Wait until your application is started, then click “Open Interface” and enjoy!

Software

The software available in the Proteomics Sandbox includes FragPipe, MaxQuant, PDV, SearchGUI, ThermoRawFileParser, PeptideShaker, MZmine 3, DIA-NN, and VMD. These software tools provide automated peptide and protein identification and quantification, comprehensive proteomics data analysis, visualization tools for spectral matches, a user-friendly interface for performing peptide searches, and a tool for visualizing and analyzing peptide search results. An overview table with a short description of each software tool is listed below for reference.

Software Description
FragPipe Automated peptide and protein identification and quantification using the MSFragger search engine. Supports the identification of arbitrary PTMs. Includes additional tools for post-processing and visualization of search results.
MaxQuant Comprehensive software suite for proteomics data analysis.
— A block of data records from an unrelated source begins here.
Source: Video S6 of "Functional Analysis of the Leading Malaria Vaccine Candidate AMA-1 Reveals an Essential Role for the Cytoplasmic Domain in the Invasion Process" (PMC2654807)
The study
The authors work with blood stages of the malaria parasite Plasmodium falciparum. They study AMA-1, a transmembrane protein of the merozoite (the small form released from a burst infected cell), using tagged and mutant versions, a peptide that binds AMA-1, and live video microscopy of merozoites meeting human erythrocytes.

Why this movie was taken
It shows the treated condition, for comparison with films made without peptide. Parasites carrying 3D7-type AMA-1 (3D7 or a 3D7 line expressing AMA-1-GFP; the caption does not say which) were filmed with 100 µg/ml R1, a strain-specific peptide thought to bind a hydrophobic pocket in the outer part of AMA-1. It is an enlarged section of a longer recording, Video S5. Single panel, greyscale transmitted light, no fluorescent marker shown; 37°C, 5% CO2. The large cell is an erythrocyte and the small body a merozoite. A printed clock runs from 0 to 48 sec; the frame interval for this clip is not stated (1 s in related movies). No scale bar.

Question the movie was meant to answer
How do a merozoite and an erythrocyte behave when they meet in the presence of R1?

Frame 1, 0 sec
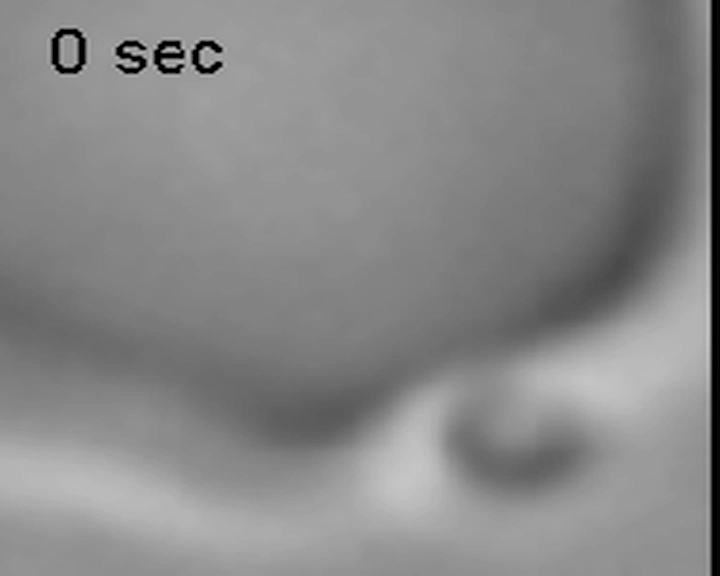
A Plasmodium falciparum merozoite, just over a micrometre long, lies against a human erythrocyte, which it must enter to replicate. In untreated invasions, a merozoite first attaches by any part of its surface, and the erythrocyte membrane often ripples and wraps around it. The parasite then reorients apex-first, and its micronemes and rhoptries release the proteins that build a tight, moving junction. An actomyosin motor pulls the merozoite through this junction into a vacuole. AMA-1 comes from the micronemes and spreads over the merozoite surface. Other work shows its hydrophobic pocket binding RON2, a rhoptry neck protein placed in the host membrane, and R1 occupying that same pocket. The movie can therefore test which steps still proceed when the pocket is blocked: attachment, host deformation, reorientation or entry.

At 0 sec the merozoite is still outside, touching or nearly touching the erythrocyte's edge. The erythrocyte outline curves inward above it and bulges beside it, so the host membrane may already be responding to contact, although one frame cannot exclude a pre-existing cell shape. The merozoite's apex cannot be identified with confidence, and no junction or entry is visible. Unlabelled contrast shows neither AMA-1 nor bound R1.

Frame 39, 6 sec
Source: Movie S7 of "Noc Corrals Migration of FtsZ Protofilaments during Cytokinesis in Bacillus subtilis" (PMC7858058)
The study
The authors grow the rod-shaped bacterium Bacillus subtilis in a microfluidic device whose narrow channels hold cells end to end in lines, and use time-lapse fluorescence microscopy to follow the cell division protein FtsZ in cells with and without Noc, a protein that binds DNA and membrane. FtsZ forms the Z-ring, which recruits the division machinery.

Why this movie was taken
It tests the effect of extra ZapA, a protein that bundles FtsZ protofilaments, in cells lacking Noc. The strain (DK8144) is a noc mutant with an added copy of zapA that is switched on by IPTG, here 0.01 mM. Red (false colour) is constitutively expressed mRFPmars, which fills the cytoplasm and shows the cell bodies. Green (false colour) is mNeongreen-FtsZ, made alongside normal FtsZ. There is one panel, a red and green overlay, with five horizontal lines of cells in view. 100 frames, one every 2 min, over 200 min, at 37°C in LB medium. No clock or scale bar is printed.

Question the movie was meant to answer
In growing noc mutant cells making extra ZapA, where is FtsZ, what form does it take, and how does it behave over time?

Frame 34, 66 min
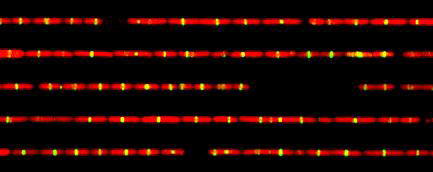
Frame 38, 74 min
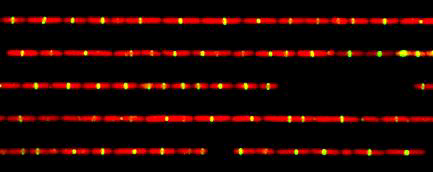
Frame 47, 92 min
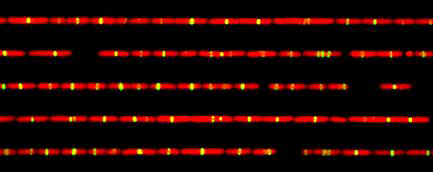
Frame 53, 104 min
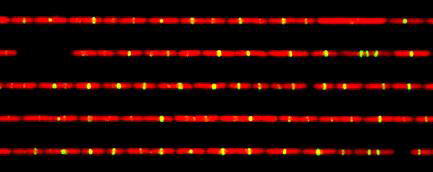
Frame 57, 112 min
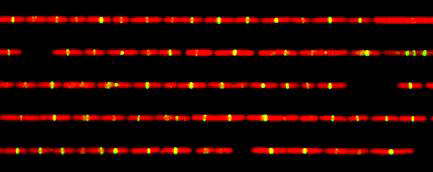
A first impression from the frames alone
One condensed FtsZ ring splits into three lasting neighbouring rings without dividing. Seen: a single mNeongreen-FtsZ band at about 76 min becomes a cluster by 84 min, then at least three adjacent bands by 92 min. These sharpen and persist to 112 min within unbroken mRFPmars. Known: ZapA bundles protofilaments, so extra ZapA would be expected to gather FtsZ into one ring. Inference: bundling may stabilise each assembly without bringing separate ones together, so a ring can split and the pieces become locked in. The starting point is unusual: the extra rings seem to arise from an already compact band, not from loose foci that failed to merge.

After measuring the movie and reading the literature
Extra FtsZ bands build up beside one ring
In two cells of one movie of bacteria lacking Noc and making extra ZapA, a single FtsZ ring gained sharp neighbouring bands until there were three, and in the reported cell the total brightness more than doubled, so the ring did not simply split; the cause is untested.

Cells without Noc let FtsZ slip from a ring and travel; extra ZapA is reported to tighten rings. The first reader saw one ring become three and called it a split locked in by ZapA.

What cannot be tested here comes first. ZapA and membrane were not imaged in this strain, and the same strain without IPTG was not filmed. Cause is therefore untested.

The three bands are real. In line 2 one band (frames 39-40) gains a neighbour at 41, is a pair by 44-45 and three by 46-47, until the cell leaves at frame 57, with no dip in red between bands while the cell elongates.

A plain split does not fit that cell. The old band drops by about 1500 units early, then holds, while the cluster grows from about 6400 to 15,600 units and ordinary rings stay at 3500-5300. Over frames 40-45 a ring at the new septum on that side fades by about as much as the cluster gains, so it may be the source; transfer was not followed.

Other cells do not all agree. Of 8 close multi-band tracks, 6 begin with one compact band; visible total rises clearly in 5 and is nearly constant in 3. Those 3 include the other triple, in line 4: the old band halves, the first new bands lie away from the fading pole ring, and the middle band later vanishes. There, redistribution from the ring is the better reading. So both routes probably occur.

Is it special to extra ZapA? Close triples make up 0.20% of cell-frames here (12 of 5872, from two cells), 0.25% in noc without extra ZapA (9 of 3620; 0.91% against 0.26% at a looser threshold) and none in wild type (0 of 5854). Pairs lasting 5 frames are as many in that noc movie as here (6 and 6). Both count against a ZapA effect. Only triples lasting 5 or more frames are confined to this movie: 1-2 tracks, against none in five other movies. With one movie per strain and so few events this is a hint.

The paper covers splitting and travel in noc, condensation by ZapA and division failure at high ZapA (Figs 4, 6, 7), and Fig 6D shows a few unremarked side-by-side bands. Multiple lasting rings are known from minD mutants (PMC7078482). What is left is a small detail, side-by-side condensed bands that gain material: a new case of a known kind. A ZapA tag, a membrane dye and frames seconds apart would decide it.

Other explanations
1. Splitting or redistribution of a compact ring (first reader). For: 3 of 8 tracks with near-constant total, including line 3 frame 90, where a bright band (peak 1936) becomes two of about 1500 and 900 with a flat total, and the triple in line 4; early loss in line 2; the paper itself describes noc rings splitting. Against: line 2 total up 2.4-fold. As main cause in line 2: 12%; as a contributor there: 40%; as main cause in some other cells: likely (60%).
2. ZapA locks the pieces. For: the only triples lasting 5 or more frames are in S7 (1-2 tracks, against 0 of 13-27 triple tracks in S2, longest 2-3 frames). Against: numbers tiny, pairs equally lasting in S2, one movie per strain. 35%.
3. One short helix. Against: upright, separate bands for 20 min; in line 4 the middle band fades alone. 8%.
4. Division block from locally high ZapA, letting rings pile up. Fits Fig 6A filaments at 0.1-1 mM; compatible with the best reading; untested.
5. Hidden septa. No red dip, but no membrane dye. 5%.
6. Codec, focus or display artefact: 1-2%.
7. Sick cell (red 1326 to 815). Red also falls across the field, so not specific.

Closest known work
Nearest: PMC7858058 (source, opened). Same: this strain; FtsZ leaves a ring, travels and re-forms; ZapA condenses. What is left: two cells in which three sharp bands stand side by side, with growth of the visible total in one.
PMC7078482 (opened, passages): minD mutant in the same device keeps multiple Z-rings per compartment, with long cells. Same: lasting multiple rings. Differs: retained polar rings, not new bands beside a medial ring; Noc and ZapA normal.
PMC8079713 (opened, passages): a diffuse nascent structure condenses into one ring by treadmilling. Differs: one ring.
Seen in search only, not opened: PMC6917738, PMC5717166, PMC2844427.

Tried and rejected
Gaussian fits crashed at window edges, replaced by peak partition sums. The first cross-movie count mixed pixel sizes, repeated after resampling. Rejected on re-check: my earlier claim that new bands always face the dismantled pole (false in line 4), and that lasting groups are special to extra ZapA (pairs last as long in S2). Automatic cell ends failed in some frames; those lengths are not used.

Includes protein and peptide identification, quantification, and visualization of spectral matches. Features an advanced search engine; only the command-line tool is available on Linux as the GUI is incompatible.
PDV Visualization tool for spectral matches, particularly those obtained from MSFragger searches. Allows users to inspect and evaluate the quality of the matches. Supports annotation and customization of plots.
SearchGUI User-friendly interface for performing peptide searches using multiple search engines (e.g., MSFragger, X!Tandem, OMSSA). Supports a wide range of search options and post-processing features.
ThermoRawFileParser A tool for converting Thermo Scientific RAW files to an open format mzML file that can be read by other proteomics software. Includes options for filtering, peak picking, and data conversion.
PeptideShaker Tool for visualizing and analyzing the results of peptide searches performed with SearchGUI. Includes features for filtering, annotation, and visualization of results. Supports integration with other proteomics databases and software.
MZmine 3 Open-source software for LC-MS data processing, MZmine 3 is a complete redesign of the original MZmine toolbox. It offers a flexible, user-friendly platform with modules for the full LC-MS data analysis workflow.
DIA-NN DIA-NN is a universal tool for DIA proteomics data. It features robust algorithms for reliable, large-scale experiments, emphasizing ease of use, reproducibility, and high throughput, processing up to 1000 runs per hour.
VMD Visual Molecular Dynamics (VMD) is a molecular visualization program for displaying, animating, and analyzing large biomolecular systems using 3D graphics and built-in scripting. Supports various molecular dynamics simulations and bioinformatics analyses.